§ **Dataset**
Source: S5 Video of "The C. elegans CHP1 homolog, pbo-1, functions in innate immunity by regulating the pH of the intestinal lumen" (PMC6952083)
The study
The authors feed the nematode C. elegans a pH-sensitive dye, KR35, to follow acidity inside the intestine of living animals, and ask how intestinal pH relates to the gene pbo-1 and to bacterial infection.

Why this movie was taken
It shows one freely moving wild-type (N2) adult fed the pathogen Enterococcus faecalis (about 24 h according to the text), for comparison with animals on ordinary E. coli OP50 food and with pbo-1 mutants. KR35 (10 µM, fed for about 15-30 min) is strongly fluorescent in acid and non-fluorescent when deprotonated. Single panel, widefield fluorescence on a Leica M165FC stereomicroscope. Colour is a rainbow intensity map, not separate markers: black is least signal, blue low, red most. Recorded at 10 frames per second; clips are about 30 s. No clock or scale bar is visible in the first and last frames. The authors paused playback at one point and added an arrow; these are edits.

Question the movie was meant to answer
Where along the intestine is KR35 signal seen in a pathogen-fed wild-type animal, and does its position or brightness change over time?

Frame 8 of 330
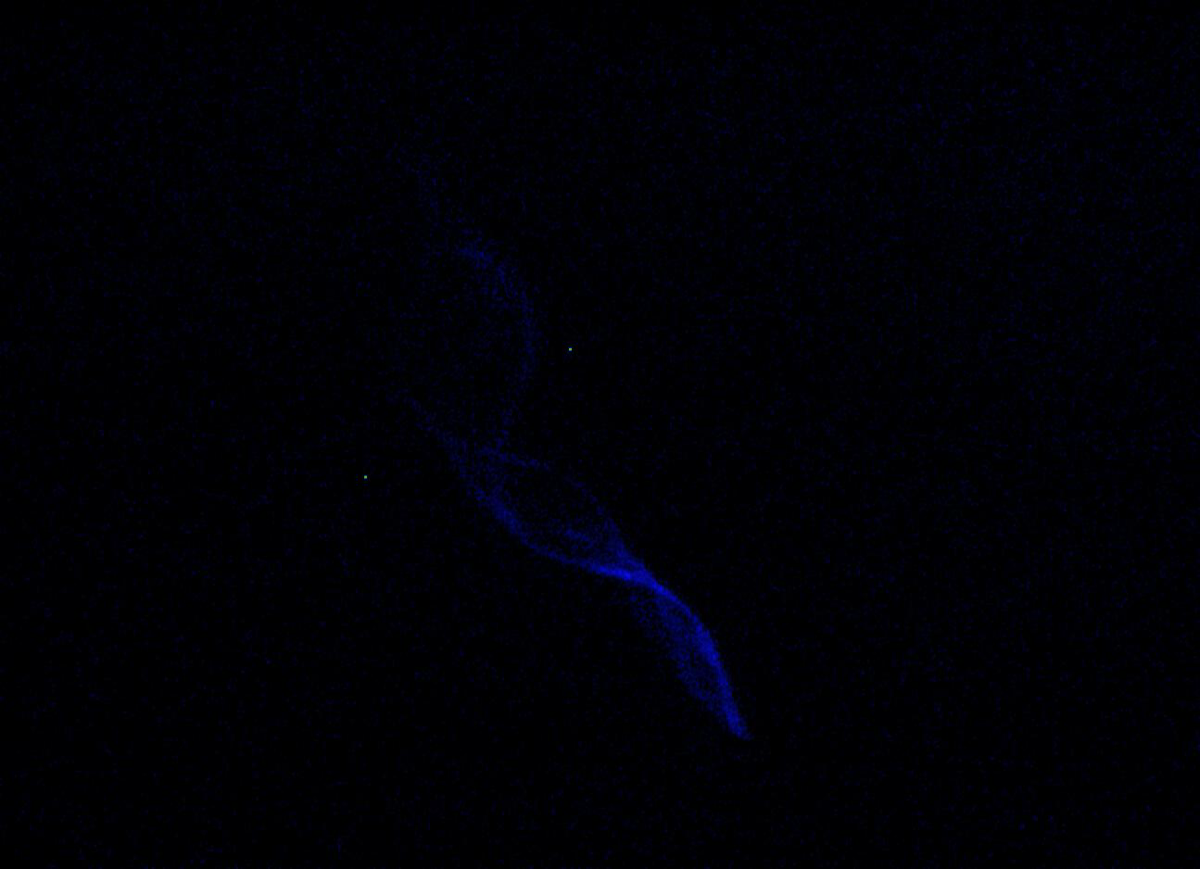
The intestine of *C. elegans* is a tube of 20 epithelial cells running from the pharynx to the rectum. The pharynx grinds bacteria and pumps them into the lumen, and the gut cells acidify it, largely through proton pumps on their apical membranes. Earlier work found the lumen more acidic toward the rear, with a rhythm tied to the defecation motor program: about every 45-50 s a calcium wave crosses the gut, protons leave the gut cells basolaterally to trigger posterior muscle contraction, and luminal pH shifts briefly, including acidification of the anterior gut. PBO-1, a calcineurin-B-like protein, probably supports this proton traffic by regulating sodium-proton exchangers. KR35 fluoresces in acid, so the experiment asks where the lumen stays acidic after feeding on *E. faecalis*, which colonizes the gut.

For the first 0.7 s the animal already shows two KR35-rich stretches that reach the middle of the scale, both in the brighter half of the body, which I cannot yet identify as front or rear. They probably mark more acidic lumen, though more dye would look the same. The whole outline then fades within 0.1 s as the worm is displaced and its positions blend into crossing outlines, so this loss is not alkalinization.

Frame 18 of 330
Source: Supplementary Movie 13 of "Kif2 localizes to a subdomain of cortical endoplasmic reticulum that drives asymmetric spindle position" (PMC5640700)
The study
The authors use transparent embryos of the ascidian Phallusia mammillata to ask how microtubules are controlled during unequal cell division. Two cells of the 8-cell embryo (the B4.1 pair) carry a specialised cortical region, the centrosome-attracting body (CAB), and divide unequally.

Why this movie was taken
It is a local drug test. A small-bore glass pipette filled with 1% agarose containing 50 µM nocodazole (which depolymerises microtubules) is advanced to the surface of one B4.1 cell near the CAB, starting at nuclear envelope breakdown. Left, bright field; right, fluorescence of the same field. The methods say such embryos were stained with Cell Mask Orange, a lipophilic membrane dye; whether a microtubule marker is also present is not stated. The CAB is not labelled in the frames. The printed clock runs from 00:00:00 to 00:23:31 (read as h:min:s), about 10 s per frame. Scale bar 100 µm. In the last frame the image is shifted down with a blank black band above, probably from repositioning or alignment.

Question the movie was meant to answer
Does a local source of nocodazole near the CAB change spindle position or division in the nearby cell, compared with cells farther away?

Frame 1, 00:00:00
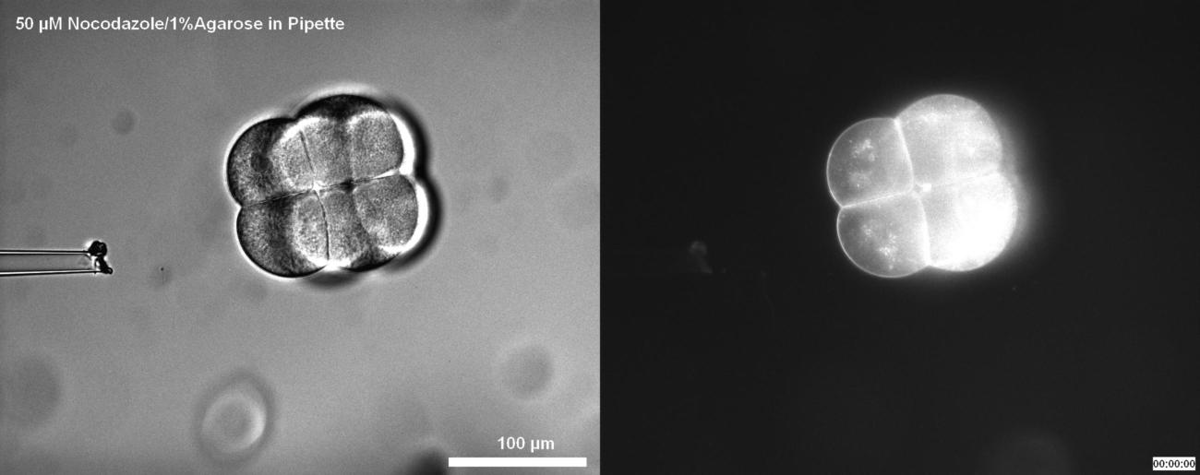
This is a Phallusia 8-cell embryo, whose paired blastomeres mirror each other across the midline. The two sharply focused cells facing the pipette are probably the B4.1 pair, the posterior vegetal cells. In ascidians, each B4.1 cell carries a CAB, a cortical patch rich in endoplasmic reticulum and maternal mRNAs, at its posterior end close to the midline. One spindle pole normally comes to lie near the CAB, so the furrow forms off-centre and cuts off a small posterior daughter. Astral microtubules reaching the cortex transmit the forces that place the spindle, so microtubule loss on one side should unbalance them. The nocodazole pipette tests this: does the nearby spindle shift or fail, while its sister serves as an internal comparison?

For now the embryo is effectively untreated, with the agarose-filled tip still roughly 90 µm away. Both B4.1 cells are rounded and undivided, and the membrane dye outlines intact borders with no furrow. Inside each, dye-positive puncta gather in clusters, probably membrane organelles collected around asters or spindle poles. That fits entry into mitosis at nuclear envelope breakdown, although neither microtubules nor chromosomes can be identified here. The brighter blastomeres on the far side are too blurred by out-of-focus light to stage.

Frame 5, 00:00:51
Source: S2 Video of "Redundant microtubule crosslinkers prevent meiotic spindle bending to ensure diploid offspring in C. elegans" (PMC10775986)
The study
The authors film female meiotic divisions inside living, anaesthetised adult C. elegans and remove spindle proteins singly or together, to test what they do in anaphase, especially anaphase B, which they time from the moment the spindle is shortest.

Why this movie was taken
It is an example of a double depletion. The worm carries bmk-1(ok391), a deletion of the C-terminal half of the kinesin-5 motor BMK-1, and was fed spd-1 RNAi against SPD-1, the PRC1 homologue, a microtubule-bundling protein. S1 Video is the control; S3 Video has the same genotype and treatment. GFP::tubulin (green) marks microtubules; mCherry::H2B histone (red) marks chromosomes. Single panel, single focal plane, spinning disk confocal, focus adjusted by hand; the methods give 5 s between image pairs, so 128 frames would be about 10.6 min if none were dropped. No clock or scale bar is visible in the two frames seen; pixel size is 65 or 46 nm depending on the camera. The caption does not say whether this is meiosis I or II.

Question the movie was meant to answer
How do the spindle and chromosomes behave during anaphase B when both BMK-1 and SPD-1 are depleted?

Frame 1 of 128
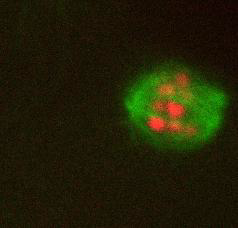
A fertilized *C. elegans* oocyte is being filmed as it divides on a female meiotic spindle, which has no centrosomes. Microtubules, marked by GFP::tubulin, gather into two poles around the chromosomes, marked by mCherry::H2B. In normal oocytes, the spindle shortens and rotates end-on to the cortex. The chromosomes start to separate, then anaphase B lengthens the spindle, with microtubules concentrated between the two sets, so that one set can go into a polar body.

SPD-1 bundles microtubules, and kinesin-5 motors such as BMK-1 can crosslink and slide them. Impairing both tests whether these links help drive elongation, restrain it or hold the spindle together under load.

The spindle is still before anaphase B, probably in metaphase or prometaphase. It is broad and bipolar, with tubulin densest toward two opposite ends and chromosomes between them, so bipolarity does not visibly require normal levels of both proteins. The chromosomes lie scattered rather than in one tight plate, and no two sets have parted. About eight histone bodies of unequal brightness are visible; some may be halves of bivalents, and others lie partly out of focus, so a single plane cannot settle meiosis I versus II or show misalignment. The cortex is unlabelled, so the spindle's orientation to it is unknown.

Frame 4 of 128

§ **Goal of the exercise**
In the material above, repeat each entry exactly and omit every picture.

§ **Completed task**
Source: S5 Video of "The C. elegans CHP1 homolog, pbo-1, functions in innate immunity by regulating the pH of the intestinal lumen" (PMC6952083)
The study
The authors feed the nematode C. elegans a pH-sensitive dye, KR35, to follow acidity inside the intestine of living animals, and ask how intestinal pH relates to the gene pbo-1 and to bacterial infection.

Why this movie was taken
It shows one freely moving wild-type (N2) adult fed the pathogen Enterococcus faecalis (about 24 h according to the text), for comparison with animals on ordinary E. coli OP50 food and with pbo-1 mutants. KR35 (10 µM, fed for about 15-30 min) is strongly fluorescent in acid and non-fluorescent when deprotonated. Single panel, widefield fluorescence on a Leica M165FC stereomicroscope. Colour is a rainbow intensity map, not separate markers: black is least signal, blue low, red most. Recorded at 10 frames per second; clips are about 30 s. No clock or scale bar is visible in the first and last frames. The authors paused playback at one point and added an arrow; these are edits.

Question the movie was meant to answer
Where along the intestine is KR35 signal seen in a pathogen-fed wild-type animal, and does its position or brightness change over time?

Frame 8 of 330
The intestine of *C. elegans* is a tube of 20 epithelial cells running from the pharynx to the rectum. The pharynx grinds bacteria and pumps them into the lumen, and the gut cells acidify it, largely through proton pumps on their apical membranes. Earlier work found the lumen more acidic toward the rear, with a rhythm tied to the defecation motor program: about every 45-50 s a calcium wave crosses the gut, protons leave the gut cells basolaterally to trigger posterior muscle contraction, and luminal pH shifts briefly, including acidification of the anterior gut. PBO-1, a calcineurin-B-like protein, probably supports this proton traffic by regulating sodium-proton exchangers. KR35 fluoresces in acid, so the experiment asks where the lumen stays acidic after feeding on *E. faecalis*, which colonizes the gut.

For the first 0.7 s the animal already shows two KR35-rich stretches that reach the middle of the scale, both in the brighter half of the body, which I cannot yet identify as front or rear. They probably mark more acidic lumen, though more dye would look the same. The whole outline then fades within 0.1 s as the worm is displaced and its positions blend into crossing outlines, so this loss is not alkalinization.

Frame 18 of 330
Source: Supplementary Movie 13 of "Kif2 localizes to a subdomain of cortical endoplasmic reticulum that drives asymmetric spindle position" (PMC5640700)
The study
The authors use transparent embryos of the ascidian Phallusia mammillata to ask how microtubules are controlled during unequal cell division. Two cells of the 8-cell embryo (the B4.1 pair) carry a specialised cortical region, the centrosome-attracting body (CAB), and divide unequally.

Why this movie was taken
It is a local drug test. A small-bore glass pipette filled with 1% agarose containing 50 µM nocodazole (which depolymerises microtubules) is advanced to the surface of one B4.1 cell near the CAB, starting at nuclear envelope breakdown. Left, bright field; right, fluorescence of the same field. The methods say such embryos were stained with Cell Mask Orange, a lipophilic membrane dye; whether a microtubule marker is also present is not stated. The CAB is not labelled in the frames. The printed clock runs from 00:00:00 to 00:23:31 (read as h:min:s), about 10 s per frame. Scale bar 100 µm. In the last frame the image is shifted down with a blank black band above, probably from repositioning or alignment.

Question the movie was meant to answer
Does a local source of nocodazole near the CAB change spindle position or division in the nearby cell, compared with cells farther away?

Frame 1, 00:00:00
This is a Phallusia 8-cell embryo, whose paired blastomeres mirror each other across the midline. The two sharply focused cells facing the pipette are probably the B4.1 pair, the posterior vegetal cells. In ascidians, each B4.1 cell carries a CAB, a cortical patch rich in endoplasmic reticulum and maternal mRNAs, at its posterior end close to the midline. One spindle pole normally comes to lie near the CAB, so the furrow forms off-centre and cuts off a small posterior daughter. Astral microtubules reaching the cortex transmit the forces that place the spindle, so microtubule loss on one side should unbalance them. The nocodazole pipette tests this: does the nearby spindle shift or fail, while its sister serves as an internal comparison?

For now the embryo is effectively untreated, with the agarose-filled tip still roughly 90 µm away. Both B4.1 cells are rounded and undivided, and the membrane dye outlines intact borders with no furrow. Inside each, dye-positive puncta gather in clusters, probably membrane organelles collected around asters or spindle poles. That fits entry into mitosis at nuclear envelope breakdown, although neither microtubules nor chromosomes can be identified here. The brighter blastomeres on the far side are too blurred by out-of-focus light to stage.

Frame 5, 00:00:51
Source: S2 Video of "Redundant microtubule crosslinkers prevent meiotic spindle bending to ensure diploid offspring in C. elegans" (PMC10775986)
The study
The authors film female meiotic divisions inside living, anaesthetised adult C. elegans and remove spindle proteins singly or together, to test what they do in anaphase, especially anaphase B, which they time from the moment the spindle is shortest.

Why this movie was taken
It is an example of a double depletion. The worm carries bmk-1(ok391), a deletion of the C-terminal half of the kinesin-5 motor BMK-1, and was fed spd-1 RNAi against SPD-1, the PRC1 homologue, a microtubule-bundling protein. S1 Video is the control; S3 Video has the same genotype and treatment. GFP::tubulin (green) marks microtubules; mCherry::H2B histone (red) marks chromosomes. Single panel, single focal plane, spinning disk confocal, focus adjusted by hand; the methods give 5 s between image pairs, so 128 frames would be about 10.6 min if none were dropped. No clock or scale bar is visible in the two frames seen; pixel size is 65 or 46 nm depending on the camera. The caption does not say whether this is meiosis I or II.

Question the movie was meant to answer
How do the spindle and chromosomes behave during anaphase B when both BMK-1 and SPD-1 are depleted?

Frame 1 of 128
A fertilized *C. elegans* oocyte is being filmed as it divides on a female meiotic spindle, which has no centrosomes. Microtubules, marked by GFP::tubulin, gather into two poles around the chromosomes, marked by mCherry::H2B. In normal oocytes, the spindle shortens and rotates end-on to the cortex. The chromosomes start to separate, then anaphase B lengthens the spindle, with microtubules concentrated between the two sets, so that one set can go into a polar body.

SPD-1 bundles microtubules, and kinesin-5 motors such as BMK-1 can crosslink and slide them. Impairing both tests whether these links help drive elongation, restrain it or hold the spindle together under load.

The spindle is still before anaphase B, probably in metaphase or prometaphase. It is broad and bipolar, with tubulin densest toward two opposite ends and chromosomes between them, so bipolarity does not visibly require normal levels of both proteins. The chromosomes lie scattered rather than in one tight plate, and no two sets have parted. About eight histone bodies of unequal brightness are visible; some may be halves of bivalents, and others lie partly out of focus, so a single plane cannot settle meiosis I versus II or show misalignment. The cortex is unlabelled, so the spindle's orientation to it is unknown.

Frame 4 of 128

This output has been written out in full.